Au niveau micro, il peut même être aussi petit que les matériaux que nous utilisons. Quand quelqu'un a une hernie, vous insérez une petite grille pour maintenir le tissu ensemble. Dans certains pays, ils utilisent littéralement des moustiquaires à cet effet, qui coûtent environ un sou par pièce.

Lorsque ces matériaux ont été testés avec des matériaux beaucoup plus chers et cliniquement approuvés utilisés dans les pays riches, les résultats étaient tout aussi bons. Mais les moustiquaires ne répondaient pas aux exigences médicales - dont l'une était chauffée à 100 degrés centigrades, ce qui n'est pas pertinent quand cela est censé être coincé dans votre estomac.

Qu'est-ce qui empêche ces changements?

Les institutions engendrent un comportement institutionnel et elles engendrent à la fois l'inertie et l'élan. Momentum dans la poursuite de leur chemin, et inertie pour changer. Ce n'est pas seulement un problème d'échelle, comme dans le NHS par exemple, mais un problème d'institutions en général.

Mais les réformes se heurtent également à des bases de pouvoir économique qui ne veulent céder aucun terrain.

Il y a des gens qui ne veulent pas que des changements soient apportés, car cela aura un impact sur leurs ressources et leurs revenus. C'est vrai dans le cas des infirmières qui occupent des postes traditionnellement exercés par des médecins, et c'est vrai des fournisseurs médicaux qui gagnent beaucoup d'argent.

Dans mon livre à paraître, je parle précisément de ce problème: en partie le pouvoir, en partie le préjugé.

Préjugés dans quel sens?

Il y a toutes sortes d'obstacles qui empêchent les gens d'accepter l'innovation de la part de personnes de pays à faible revenu dont l'expertise, dans un sens, ne leur est pas chère.

Aux États-Unis, par exemple, tout le monde est cathétérisé après une opération, ce qui peut entraîner une infection. En Afrique du Sud, ils ne cathétérisent que ceux qui en ont besoin, de sorte que la prévalence de l'infection est plus faible. Mais quand cette idée est lancée aux États-Unis, il y a un sentiment que «bien, cela pourrait être bien pour les pauvres en Afrique du Sud, mais vous ne vous en sortiriez pas ici».

Il y a un élément préjudiciable à savoir si les gens sont prêts à accepter des preuves venant d'ailleurs et s'ils sont prêts à les juger.

Et au niveau national, comment les systèmes de santé peuvent-ils entamer le processus de réforme?

Je ne sais pas - si je le faisais, je suis sûr que je gagnerais beaucoup d'argent en tant que consultant!

Mais il s'agit de changer les mentalités, de créer une ouverture au changement et une volonté de s'adapter.

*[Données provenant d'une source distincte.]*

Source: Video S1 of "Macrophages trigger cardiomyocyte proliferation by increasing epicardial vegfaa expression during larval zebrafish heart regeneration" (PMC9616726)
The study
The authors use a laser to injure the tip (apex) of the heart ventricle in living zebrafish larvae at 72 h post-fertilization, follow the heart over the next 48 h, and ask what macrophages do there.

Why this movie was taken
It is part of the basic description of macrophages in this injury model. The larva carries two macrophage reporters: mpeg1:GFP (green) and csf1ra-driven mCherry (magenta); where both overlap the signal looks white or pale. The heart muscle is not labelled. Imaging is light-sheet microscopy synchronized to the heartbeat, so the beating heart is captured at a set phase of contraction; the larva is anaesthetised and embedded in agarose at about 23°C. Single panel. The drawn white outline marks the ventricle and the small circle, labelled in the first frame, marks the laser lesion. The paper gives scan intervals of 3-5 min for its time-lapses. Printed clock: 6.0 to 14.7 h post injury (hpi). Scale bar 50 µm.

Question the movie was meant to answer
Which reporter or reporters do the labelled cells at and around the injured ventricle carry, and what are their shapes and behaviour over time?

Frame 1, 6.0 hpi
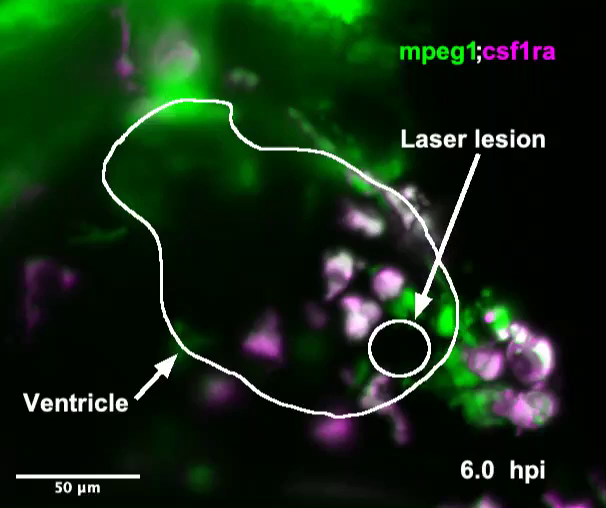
The zebrafish ventricle at three days is a thin beating chamber: a layer of cardiomyocytes lined by endocardium, next to the pericardial space. Macrophages survey such tissue, and in other wounds they follow damage signals from dying cells, engulf debris and influence inflammation and repair. Here the laser has killed muscle at the ventricular apex, and the two reporters ask whether the responding cells are one macrophage population or several. mpeg1 marks macrophages broadly, though a few neutrophils can carry mpeg1 reporters; csf1ra encodes a CSF1 receptor supporting macrophage survival and migration. Neutrophils lack the csf1r reporter [PMC7604347], but some pigment cells express the gene, so carrying both reporters is the best evidence of identity.

By 6 hpi labelled cells crowd the apex, with few over the rest of the ventricle; in comparable injuries macrophages gather at the lesion from 2 hpi [PMC7604347]. Most csf1ra-positive cells also carry mpeg1. Even the csf1ra-dominant cell at mid-ventricle has about half as much mpeg1 as csf1ra signal, so it is mpeg1-dim rather than csf1ra-only. Cells with mpeg1 alone sit beside the lesion. Most cells near the wound are rounded or stubby with few long processes. Several just beyond the apex have dark interiors, possibly phagosomes holding debris, although nuclei could look similar. The lesion circle itself holds no obvious labelled cell. A single view cannot show whether cells overlying the ventricle are in its wall, on its surface or in its lumen.

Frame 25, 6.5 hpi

Pour cela, je pense que vous devez soutenir vos pionniers. Chaque organisation en a. Ils doivent être encouragés à changer les choses dans chaque équipe ou chaque département, puis à partager leurs apprentissages. Ces petits changements peuvent conduire à des changements beaucoup plus importants, si ces personnes sont habilitées.